About Forgiveness

We are doing a Lenten study on the topic of forgiveness at church. I participated the first week, when we were talking about the parable of the prodigal son. The conversation was fairly routine, even a little boring, until one of the participants commented on the fact that the son seemed truly sorry.

"Why does that matter?" asked T, who hadn't spoken at all up to this point. "Should we base our decision to forgive on whether the person is sorry or not?"

This is one of the reasons I love her--she'll seem so quiet and reserved, but it's only because she's saving her words for when they matter. At this point, they mattered.

I looked around the room. When I'd left the church a few years back, it was some of these same people who had hurt me so deeply I was sure I wouldn't be able to come back. I thought, too, about one of the couples there, whose son had recently made a re-appearance. About another woman at our church, not present, whose daughter was finally sober, and back with her--but we'd seen the cycle before, and all of us were holding our breath. I thought about my friend, recently out of prison. I thought about my own daughter, who is sometimes truly, to-the-depth-of-her-heart sorry, and sometimes just saying sorry because she knows it's the right thing to do. I thought about the new information my family was processing about the truck that killed my cousin last year--turns out it had faulty brakes, had been improperly inspected, and that the driver was driving above the speed limit at the time of the accident. I thought, too, of S's biological family and other abusers, how I really, truly don't know if I can ever feel any inkling of forgiveness.

This week the social worker who saved my daughter's life sent me a note about another family who sued the county for not responding to CPS calls--and won. "Sound familiar?" he wrote, and asked if I'd ever consider suing.

Probably not, I said, but there is a part of me that feels like someone ought to pay.

Tonight I decided to scroll through posts on facebook--a last ditch effort to hold onto spring break for just one more night. Several people had posted that Fred Phelps, the infamous minister who became famous for picketing Matthew Shepherd's funeral and never let up, was on his death bed, with many different details about the events that put him there. I tried to find some confirmation, and found an article on Minnesota Public Radio that is likely as accurate as anything can be. His son, Nathan, who left the church, sent an e-mail to a Kansas newspaper indicating his father had been voted out of the church and forced to move out of his home, and he was no longer eating. Another son later apparently confirmed this account. Of course, church members refused to comment.

Regardless of the facts, the reality is this: this man who has caused so many people so much pain is about to die. And there are a lot of angry people out there, including some of my facebook friends, who would like to picket his funeral.

In the midst of posted rumors, cut-and-pasted notes from Nathan Phelps' facebook page, etc., I found an article on a blog called The Gay Christian that a friend had posted: http://thegaychristian.com/fred-phelps-lets-picket-funeral-love/

Here is my favorite paragraph: "My final prayer is that people do show up to his funeral as a show of pageantry. I hope they show up with large, decorated signs and billboards. I hope they line the streets leading to the funeral home, and I hope that they make sure they are seen. Finally, I hope every one of those billboards and signs read, “We forgive you.”

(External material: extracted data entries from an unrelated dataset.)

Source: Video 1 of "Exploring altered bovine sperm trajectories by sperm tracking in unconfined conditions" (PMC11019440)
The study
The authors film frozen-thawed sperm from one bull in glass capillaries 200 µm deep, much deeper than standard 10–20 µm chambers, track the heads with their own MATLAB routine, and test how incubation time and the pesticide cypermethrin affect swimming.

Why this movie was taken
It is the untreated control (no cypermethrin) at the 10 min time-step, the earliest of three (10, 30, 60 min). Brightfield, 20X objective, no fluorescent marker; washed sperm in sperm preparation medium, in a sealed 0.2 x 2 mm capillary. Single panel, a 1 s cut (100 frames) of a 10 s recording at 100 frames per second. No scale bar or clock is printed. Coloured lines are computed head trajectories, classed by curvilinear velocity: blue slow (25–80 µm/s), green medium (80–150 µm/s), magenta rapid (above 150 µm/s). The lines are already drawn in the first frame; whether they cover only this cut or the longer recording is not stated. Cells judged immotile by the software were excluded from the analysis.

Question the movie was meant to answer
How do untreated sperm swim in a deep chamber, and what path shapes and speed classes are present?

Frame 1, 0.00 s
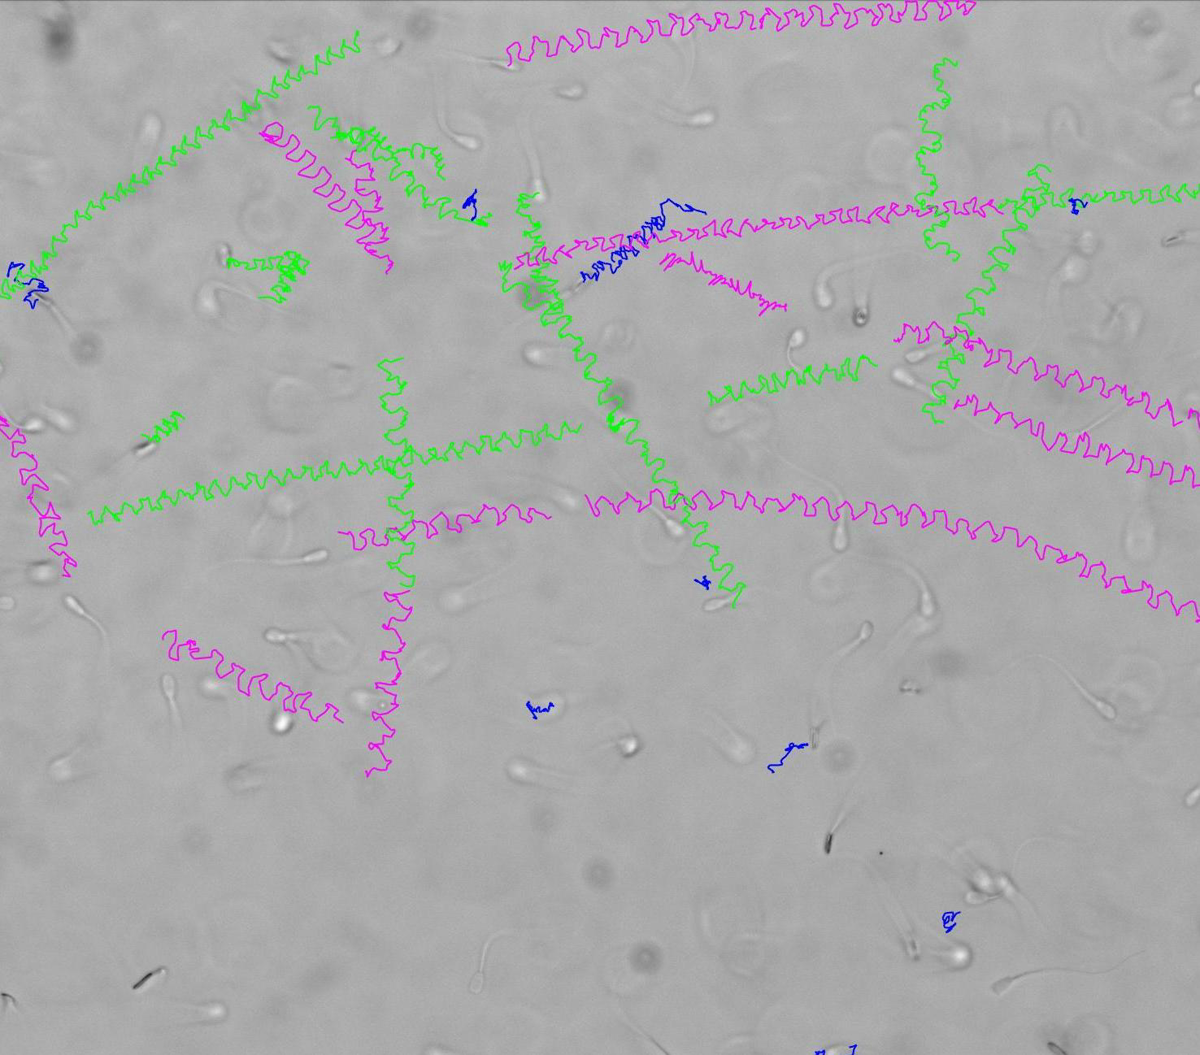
Each bull sperm pairs a flat, paddle-shaped head carrying condensed DNA with a long flagellum. In mammalian sperm generally, dynein motors burn ATP to slide the flagellum's microtubule doublets, and bends travelling toward the tail tip push the cell forward. The same beat swings the head from side to side, and many sperm also roll about their long axis. The 200 µm capillary leaves room for rolling and three-dimensional swimming that thin chambers restrict, and this untreated sample sets the baseline for incubation and cypermethrin.

The population is already mixed. Rapid and medium tracks are mostly long, nearly straight or gently curved, with a regular zigzag, as expected when a steady beat combines net progress with head swing. A few medium paths bend or double back, while all but one of the slow tracks stay within about two head lengths, so those cells wobble with little progress, perhaps because they are weakened or tethered; the exception stretches about six head lengths. Many heads carry no track; some are probably immotile after freeze-thaw, others simply not followed. Sharp and blurred heads show cells spread through depth, and broad and narrow, edge-on profiles show differing roll orientations. This still cannot show who is swimming now, or in which direction.

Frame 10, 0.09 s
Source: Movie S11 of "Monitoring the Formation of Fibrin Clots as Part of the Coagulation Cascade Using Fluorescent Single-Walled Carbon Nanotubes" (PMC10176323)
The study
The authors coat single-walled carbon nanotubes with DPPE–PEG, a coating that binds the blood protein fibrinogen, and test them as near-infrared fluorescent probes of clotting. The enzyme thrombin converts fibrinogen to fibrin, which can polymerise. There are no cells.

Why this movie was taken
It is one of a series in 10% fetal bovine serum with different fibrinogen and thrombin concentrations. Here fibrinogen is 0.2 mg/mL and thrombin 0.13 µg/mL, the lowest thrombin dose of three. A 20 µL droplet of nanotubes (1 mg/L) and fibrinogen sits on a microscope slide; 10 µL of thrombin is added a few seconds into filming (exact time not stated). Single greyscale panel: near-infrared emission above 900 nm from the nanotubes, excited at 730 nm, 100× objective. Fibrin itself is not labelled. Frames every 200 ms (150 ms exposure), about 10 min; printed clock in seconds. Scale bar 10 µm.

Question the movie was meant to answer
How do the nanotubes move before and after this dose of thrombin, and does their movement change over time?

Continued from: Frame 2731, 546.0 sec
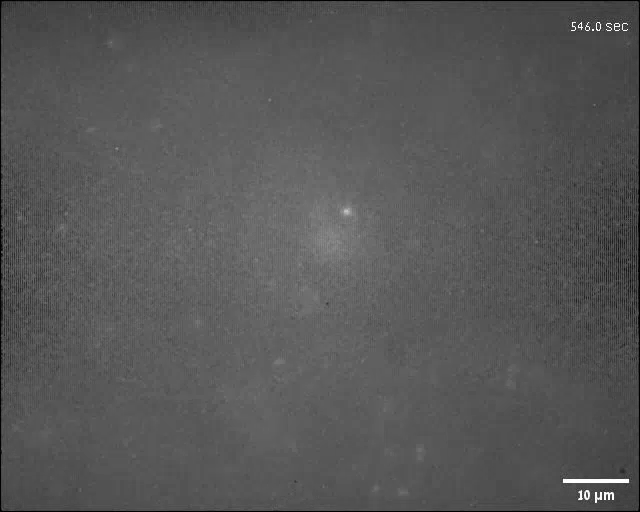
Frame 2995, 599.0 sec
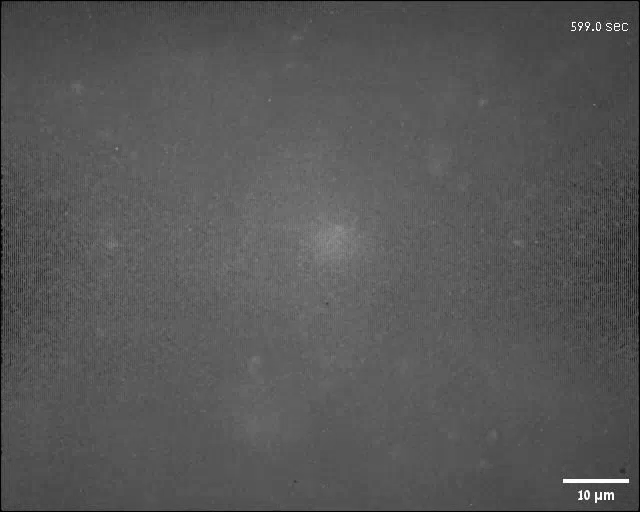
Fibrin still does not hold the nanotubes after about ten minutes: at this thrombin dose no probe in the view stays in one place for several seconds. Soon after the bright one at 546 s, a probe close by at 550 s moves about 4 µm, then 3 µm, in successive seconds and is gone by 553 s. Another right of centre at 572 s is gone by 581 s. The matched test in another droplet of the same study does find probes that hold position after the likely addition, so an arrest here should have been noticed. A faint, broad haze below and left of the centre stays put, but it was there from the first seconds, so it is background or surface material, not a clot.

Probes still spread at about 1.7 µm²/s over one second, somewhat less than early on, and they remain about a third as numerous as at the likely addition. Purified fibrinogen with 1 nM thrombin can take several minutes to clot (PMC9477365), within this movie's span. Serum inhibitors may limit cleavage, although antithrombin acts much faster with heparin (PMC12564035) and none is stated here. Alternatively, serum proteins may cover the coating so that probes slip through wide pores. A clot elsewhere in the droplet also remains possible.

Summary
Thrombin cuts fibrinopeptides from fibrinogen, and the resulting fibrin monomers can assemble into protofibrils, fibres and a gel. Fibrin is unlabelled here, so the fibrinogen-binding nanotubes report it only indirectly: a connected mesh that binds or cages them should stop them moving.

From 0 to 22 s the nanotubes move freely in liquid, spreading at roughly 2–3 µm²/s. Between 22 and 23 s the diffuse emission drops by about 40% and stays low. Four other droplets of the study dim just as suddenly at about 23–24 s, and the sharp probes here lose neither brightness nor number, so this is most likely the thrombin addition and not a change in excitation or display. Afterwards no probe holds its place for several seconds at any time to 599 s. The clearest track, at 382–399 s, wanders over about 10 µm at roughly 2 µm²/s. From about 40 s sharp probes become steadily fewer, reaching half by about two minutes and about a quarter near four minutes, then staying near a third apart from a brief partial recovery around 350 s. Oligomers or an open mesh may have formed unseen, but no fibrin network visibly arrests the probes in this focal region.

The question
Nanotubes move freely before the likely thrombin addition and remain mobile afterwards, with no arrest. The same test finds probes held in place after the dimming, and none before it, in another droplet from the study, so arrest could have been detected here.

Movement may slow modestly. Over one-second steps the whole field gives about 2.7 µm²/s before addition (a loose estimate), about 2.4 µm²/s at 24–120 s and about 1.7 µm²/s at 480–600 s. The fall of about a third between the last two is just outside their errors, but weak drift, evaporation or a changing mix of probes could produce it, so it does not show fibrin drag. Spots matched 9–13 s apart are barely more common than chance and carry no information. Tracking at the original 200 ms interval would tighten this, and the result applies only to this focal region and dose.

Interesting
First, the probes stay mobile although thrombin is nanomolar, while purified fibrinogen with 1 nM thrombin can clot in several minutes (PMC9477365). Serum may inhibit thrombin, or serum proteins may block nanotube attachment while fibrin forms. I am confident that arrest is absent here, but not of its cause. Labelled fibrinogen, a fibrinopeptide A assay and a serum-free control would separate these.

Second, some bright probes are elongated and turn: one near the upper edge rotates by about a right angle between 50 and 51 s, and the one at 382–399 s alternates between long and round. Long tubes or stiff bundles tumbling in liquid explain this best; the broad patch at 407 s was a compact spot one second earlier and had simply left focus. Fibrin-bridged clusters are possible but have no support here. Tracking size, orientation and diffusion together, against a no-thrombin control, would test this.

Third, the threefold loss of sharp probes is real, not a passing lull, but its cause is open. Surface adsorption, clustering, sinking or focus drift could each deplete this plane. Counting probes at several depths, with and without thrombin, would show whether fibrin has a part in it.

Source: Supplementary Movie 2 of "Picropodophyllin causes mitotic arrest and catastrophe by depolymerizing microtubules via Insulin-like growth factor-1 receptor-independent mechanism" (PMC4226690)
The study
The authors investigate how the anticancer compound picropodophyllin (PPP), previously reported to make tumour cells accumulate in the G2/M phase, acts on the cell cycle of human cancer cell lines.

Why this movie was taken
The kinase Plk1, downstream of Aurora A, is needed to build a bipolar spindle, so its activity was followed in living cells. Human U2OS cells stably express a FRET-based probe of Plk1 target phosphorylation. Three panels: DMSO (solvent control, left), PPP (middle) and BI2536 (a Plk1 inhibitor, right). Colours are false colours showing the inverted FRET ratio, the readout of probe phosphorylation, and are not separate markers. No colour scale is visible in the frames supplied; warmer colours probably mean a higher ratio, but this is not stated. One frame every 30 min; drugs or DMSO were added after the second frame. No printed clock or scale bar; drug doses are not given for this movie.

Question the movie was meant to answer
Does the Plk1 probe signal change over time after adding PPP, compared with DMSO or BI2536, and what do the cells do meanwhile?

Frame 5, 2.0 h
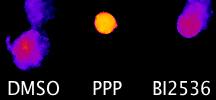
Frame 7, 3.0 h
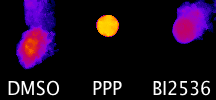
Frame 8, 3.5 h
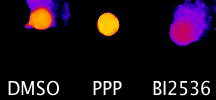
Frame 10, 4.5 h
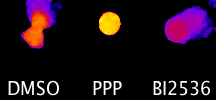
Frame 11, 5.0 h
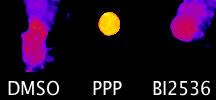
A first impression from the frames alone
Plk1 probe phosphorylation stays high through a long undivided mitosis under PPP. Seen: the cell rounded with drug present and stayed a single sphere without a furrow for at least 4.5 h, with a high, nearly even ratio that never decayed. The DMSO cell went from rounding to division in roughly 0.5-1.5 h. Established: Plk1 is lost when APC/C is released from the checkpoint. Inference: PPP stops the cell within mitosis, downstream of or parallel to Plk1, with the checkpoint probably on. A spindle or microtubule defect is a plausible cause. This separates PPP from Plk1 inhibition, although only one cell per condition is followed.

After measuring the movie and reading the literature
PPP cell stalls in mitosis, Plk1 probe high
One cancer cell given the drug PPP rounded up for division and was still round and undivided 4.5 hours later, with its Plk1 activity probe high throughout, which is what the source paper itself reports: PPP blocks division without switching Plk1 off.

What is untested comes first. The movie follows one cell per condition, without a DNA or tubulin marker, and I found no test in the paper of whether releasing the spindle checkpoint ends the arrest. The checkpoint part of the first reader's reading is therefore inference.

Cells entering mitosis switch on Plk1 and round up; once all chromosomes are attached to a bipolar spindle, APC/C is released, the cell divides and Plk1 is lost (established). The observation holds in 1 of 1 PPP cells. Its probe jumps from a patchy ratio near 2.5 to an even 3.34 on rounding at 2.0 h and is 3.48 at the end of the movie, 4.5 h later. In 10 of 10 frames it is a smooth disc without a furrow. The same shape measure finds the DMSO cell's furrow 1 h after rounding, followed by a fall to about 2.2. Saturation and repeated frames are excluded. The signal rises slightly early in the arrest and not at all from frame 10; two other objects rise similarly but the divided DMSO cell does not, so drift is possible rather than shown. 'High without decay' is the safe statement.

The cause is the ordinary one. In one PPP cell of movie 1 the spindle poles never separate. In one PPP cell of movie 3 a formed spindle collapses, as with nocodazole but not STLC. The paper's averages of at least 7 cells show the same (Fig 6), and its text counts 26 of 26 PPP cells. Nearly all post-PPP cells in Fig 4D stay in mitosis for hours, although one DMSO cell does too.

The source authors already conclude this. Fig 5C shows these cells, and the text says both drugs arrest cells but only BI2536 lowers the ratio, so PPP does not act through Plk1 or Aurora A.

Two cautions. The BI2536 cell was mitotic before drug addition and its signal falls no more slowly than the DMSO cell's does on exit, so slippage is not excluded. The figure's DMSO row comes, by eye, from movie frames 4-11, so its hours axis fits only the drug rows.

Nearest independent papers: PPP raises Plk protein and phospho-H3 in glioblastoma lines (PMC6162497), and nocodazole-arrested U2OS cells depend on continuing PLK1 activity (PMC4728306). Only the length and flatness of one cell's plateau is left, which is expected. The finding is real, ordinary and already published by the source authors.

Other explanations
1. Dying or dead rounded cell with a frozen probe (about 5%). For: no DNA marker, little movement. Against: ratio jumps on rounding as in normal mitosis; area and evenness stay constant without blebbing; population arrest.
2. High ratio reflects another kinase or blocked dephosphorylation (about 10%). For: no Plk1 inhibitor was added on top of PPP. Against: the probe falls with BI2536. That control is imperfect: the cell's fall (3.24, 2.68, 2.41) is no slower than the DMSO cell's exit (3.22, 2.93, 2.50, 2.28). Its body stays roughly round (axis ratio mostly 1.03-1.2, 1.32 once, but segmentation is affected by an overlapping neighbour), so slippage is neither shown nor excluded. The paper also reports a BI2536 fall in G2.
3. Real progressive Plk1 rise during arrest (about 8%). For: significant rise over frames 5-14, and the divided DMSO cell shows no net drift. Against: other objects rise similarly; no rise from frame 10.
4. Chance long mitosis unrelated to PPP (about 3%). For: one DMSO cell in Fig 4D does this. Against: nearly all post-PPP cells do.
5. Saturation or repeated frames: excluded.
6. PPP acting by Plk1 or Aurora A inhibition: disfavoured by the high probe. Eg5: disfavoured since STLC does not collapse a formed spindle.

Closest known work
PMC4226690 (opened, source): same cells, same conclusion; what remains is only the length and flatness of the plateau in one cell.
PMC6162497 (opened, passages): PPP in glioblastoma lines raises Plk protein, cyclin B1 and phospho-H3 at 16 h; blots on populations, no live activity.
PMC4728306 (opened, passages): nocodazole-arrested U2OS cells need continuing PLK1 activity to keep Aurora B at kinetochores; no PPP, no FRET in the passages read.
PMC4462105 (opened, passages): Plk1 FRET biosensor before mitosis; no PPP.
PMC7564076 (opened, passages): PLK1 FRET probe in G2 and damage recovery; no PPP.
PMC3168870 (search abstract only): nocodazole raises cyclin B1/Cdc2 in prometaphase arrest.

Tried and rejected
A steady probe rise during arrest: not sustained (slope 0 from frame 10); my earlier stronger reading of it as shared drift is withdrawn to 'possible', because the divided DMSO cell shows no net rise. Saturation and duplicated frames: rejected. BI2536 as a clean positive control: not accepted, since exit is not excluded. A separate open paper on PPP and tubulin: none directly matching found; the source cites one that I could not open.

Well, admittedly, I'm not there yet. I can't imagine forgiving this man--whether I were his son, or one of the granddaughters who recently left the church, or one of the family members of the dead whose funerals were picketed. But I'd like to be at that picket line nonetheless--just because sometimes we have to do something audacious that represents how we hope to feel, even if we don't feel it yet.

Being at that picket line with an "I forgive you" sign would be like my daughter, when she says she's sorry even if she isn't--I could get mad at her, tell her to wait until she really feels it, or take it for what it is, a flawed attempt at feeling something she knows she ought to feel, but doesn't, not yet.

Being at that picket line would be like opening the door to a prodigal daughter, again and again, as my friend has done--always believing that this time, maybe it will stick, maybe she'll stay sober and connected.

Being on that picket line would be like getting out of prison and being able to show up at church again. It would be like saying, "Thanks for sharing your concern" to the guidance counselor who condescendingly tells you she hopes you are planning to stick around awhile and understand the importance of providing your children with stability--and, when your daughter wants to talk with her each week, saying yes, of course.

Being on that picket line would be like forgiving everyone who has ever told me they would pray for me--meaning that they would be praying I might become straight--and everyone who's ever jeered or yelled things out their windows or called me a dyke, to my face or behind my back.

It would be a radical act--and even if I can't be there, I hope others will be, and that even if they don't feel forgiveness, they'll offer it, over and over, until, someday, maybe they will.